Zoo.gr
- Website type: Social network service, Online games service
- Available in: Greek
- Headquarters: Athens, Greece
- Owner: Zoo Bytes
- Creators: Michalis Nafpliotis, Dimitris Mpanis, Costas Chatzikokolakis
- Website: www.zoo.gr
- Commercial: Yes
- Registration: Required
- Launched: April 22, 2004; 22 years ago
- Current status: Active

= Zoo.gr =

Greek social networking and online games website

Zoo.gr is a social networking and online games website, which is placed among the top 10 most visited sites in Greece (among people who have the Alexa toolbar installed on their browser), and is the largest Greek social networking site. The company was founded in 2004. In December 2008, Zoo claimed to have recorded a total number of 900.000 unique visitors.

==Features==

Zoo.gr has a desktop layout, i.e. users can use desktop icons and windows, similar to their desktop in Microsoft windows. They can also create an online profile (in which they can add photos and videos) and add other users to their friends list so that they can stay connected online.

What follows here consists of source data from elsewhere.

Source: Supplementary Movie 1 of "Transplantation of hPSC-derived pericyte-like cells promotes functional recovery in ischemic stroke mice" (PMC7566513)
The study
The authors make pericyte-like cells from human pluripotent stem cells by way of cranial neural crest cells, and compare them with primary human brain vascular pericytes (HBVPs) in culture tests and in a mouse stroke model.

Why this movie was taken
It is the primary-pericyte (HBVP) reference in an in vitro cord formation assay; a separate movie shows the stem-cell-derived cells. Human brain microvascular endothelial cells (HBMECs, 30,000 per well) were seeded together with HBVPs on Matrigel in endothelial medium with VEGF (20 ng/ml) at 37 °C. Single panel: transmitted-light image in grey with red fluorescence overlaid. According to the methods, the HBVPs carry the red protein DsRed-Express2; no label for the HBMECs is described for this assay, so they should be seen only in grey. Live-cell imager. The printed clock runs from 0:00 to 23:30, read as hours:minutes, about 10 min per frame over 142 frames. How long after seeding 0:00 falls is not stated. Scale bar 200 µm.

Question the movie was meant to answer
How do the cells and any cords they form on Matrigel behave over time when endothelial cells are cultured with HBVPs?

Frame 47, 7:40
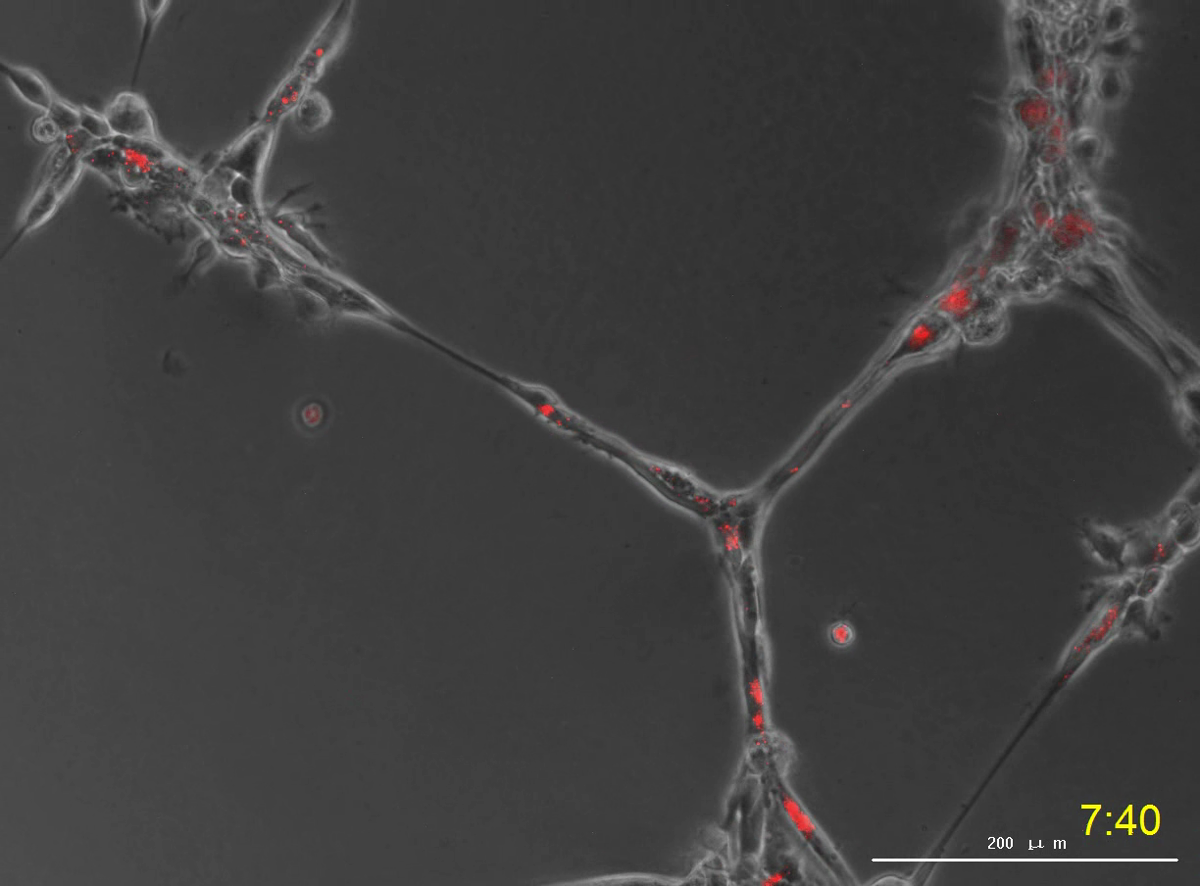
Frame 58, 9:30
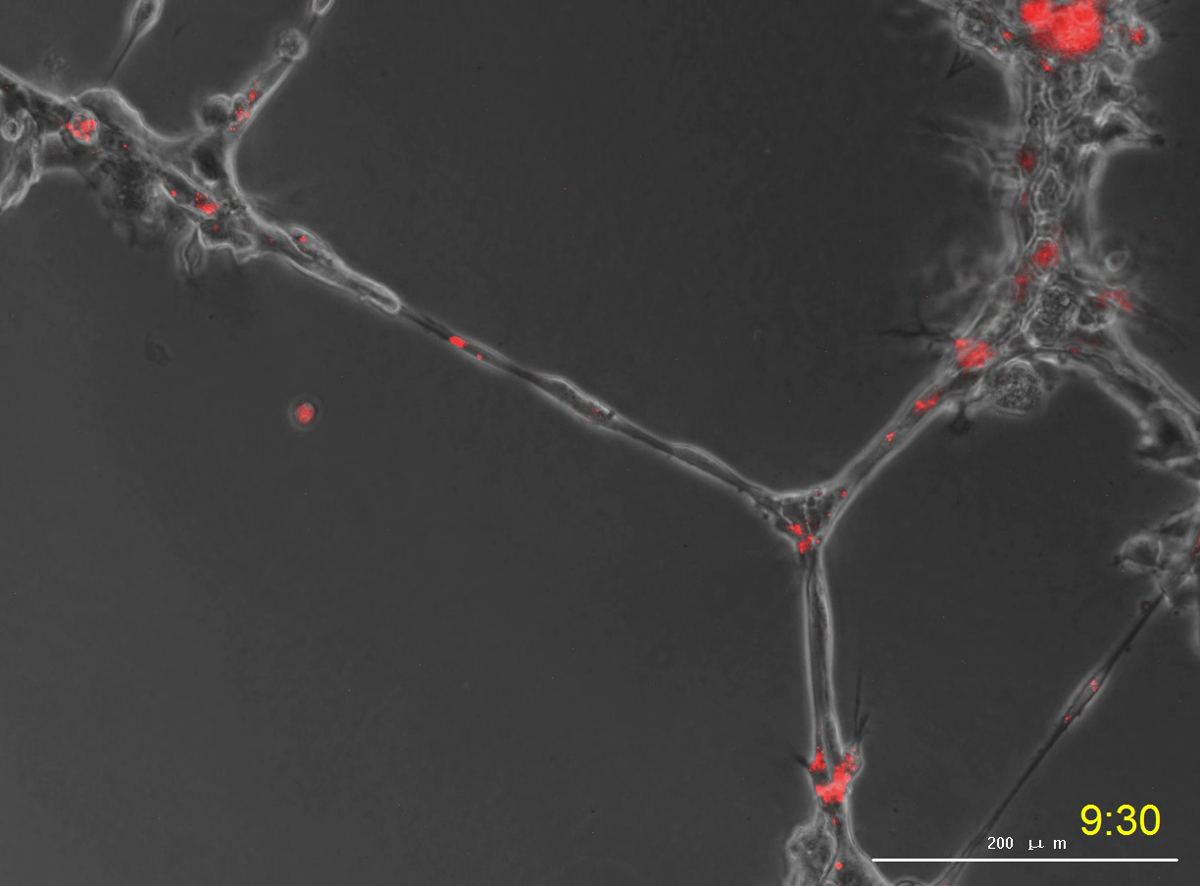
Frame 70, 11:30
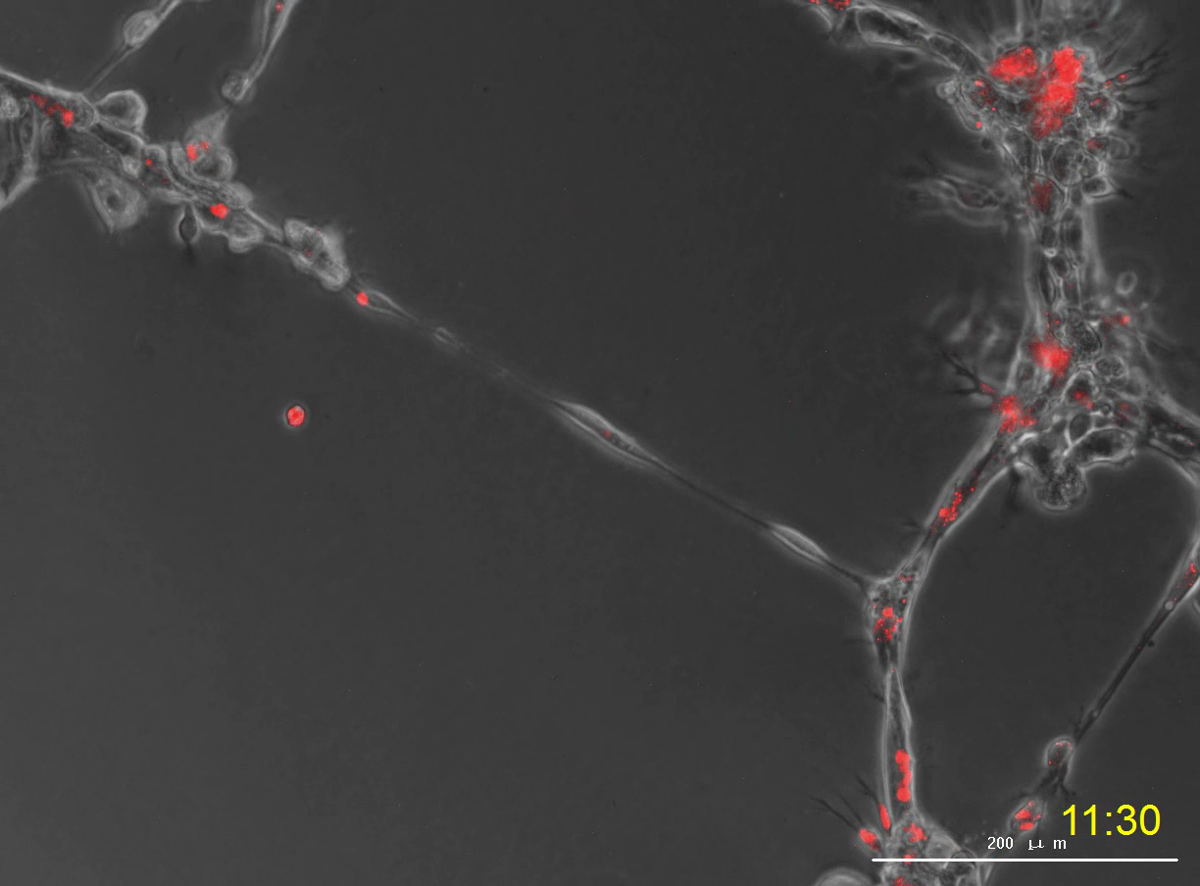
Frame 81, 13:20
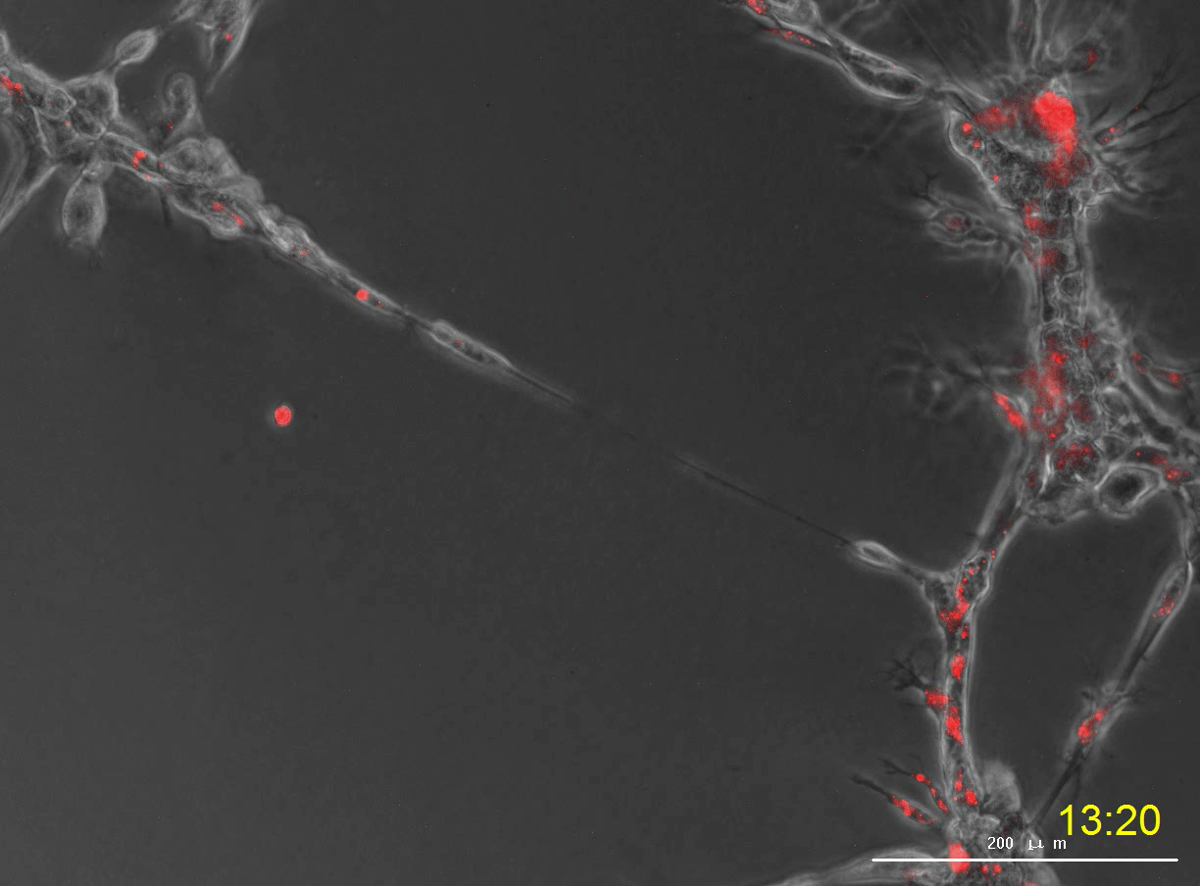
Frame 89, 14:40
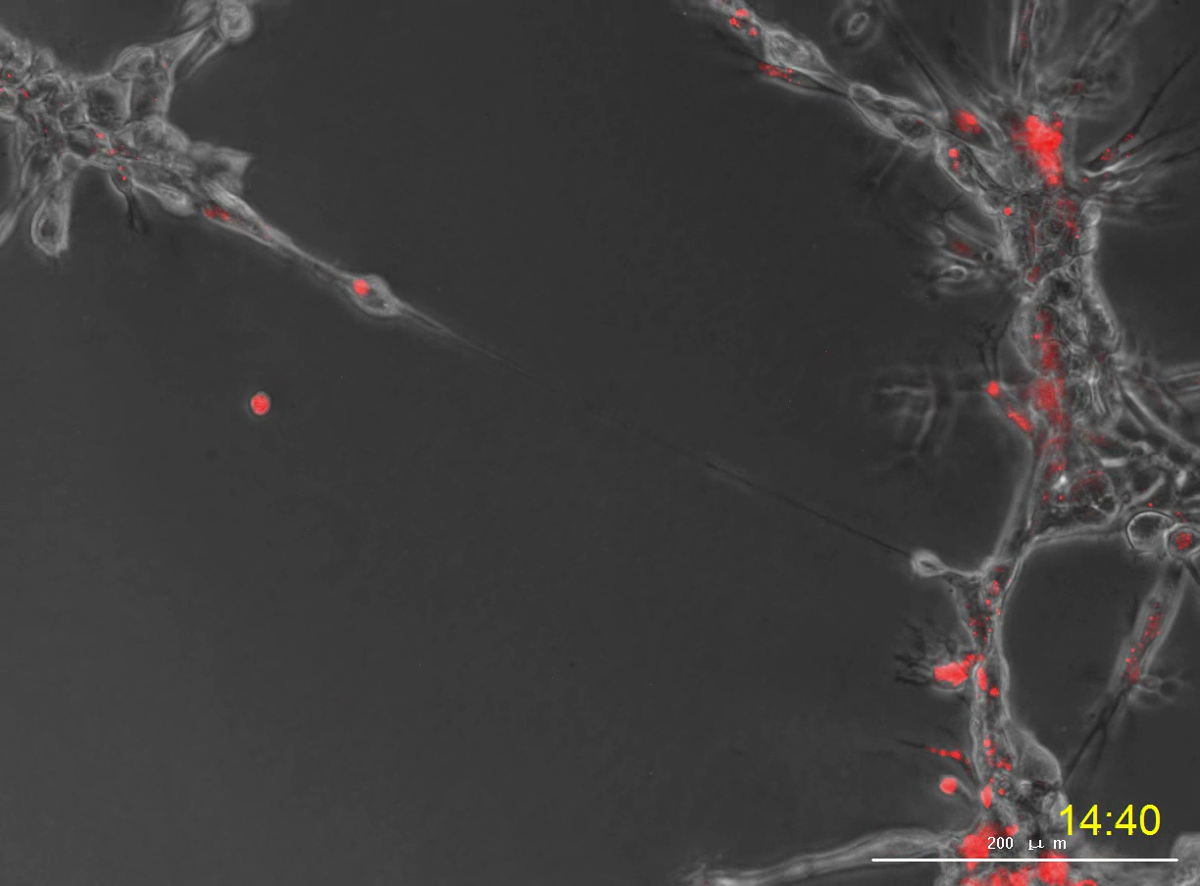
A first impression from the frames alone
A second phase: smooth contracting cords turn into spiky asters that send out radial processes. In the first hours the cells mainly make smooth, taut cords. From about 7:20 the right node's margin becomes hairy, by 13:20-14:40 it is a star of long radial processes, and from about 18:00 the left node also carries tapered fingers pointing into the gap. So contraction is not the only late programme. Inference: aggregates formed by collapse begin to sprout into or grip the gel, as spheroids do in 3D sprouting assays. The left node's fingers carry little DsRed, so pericytes may not be required at every tip. The notes treat the late phase mostly as collapse.

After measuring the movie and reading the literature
Shrinking cell clumps also send out sprouts
While a network of brain vessel cells and pericytes pulls itself into clumps, the clumps also grow branched, cell-bearing processes; at least one moves clearly outward, while others lengthen partly because the clump retreats from them.

The tests that would settle this are missing: no z-stacks, no endothelial marker, no wells without pericytes, and I did not track every front. What follows is limited to one field of primary pericytes and one of stem-cell-derived cells.

When endothelial cells are spread on Matrigel with pericytes they make cords. The paper follows how long those cords last; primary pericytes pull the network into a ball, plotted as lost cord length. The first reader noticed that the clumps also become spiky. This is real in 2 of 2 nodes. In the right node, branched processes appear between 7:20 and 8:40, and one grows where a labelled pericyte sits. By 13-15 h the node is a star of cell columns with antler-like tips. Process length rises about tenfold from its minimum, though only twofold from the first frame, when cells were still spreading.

While users are online, they can use an in-site application to exchange mails with each other, join the chat, read news through FanClubs, an internal site application which reproduced news items from various websites, or play games, either single-player or multiplayer. All games are programmed in flash and include very simple and common games like chess, crosswords, backgammon, pool table, poker, blackjack etc.

==Zoo Coins==
Zoo.gr has a kind of “currency” inside of it, which allows users to buy services such as more profile search options, profile picture in “Person of the Week” and game tournaments bet with other users.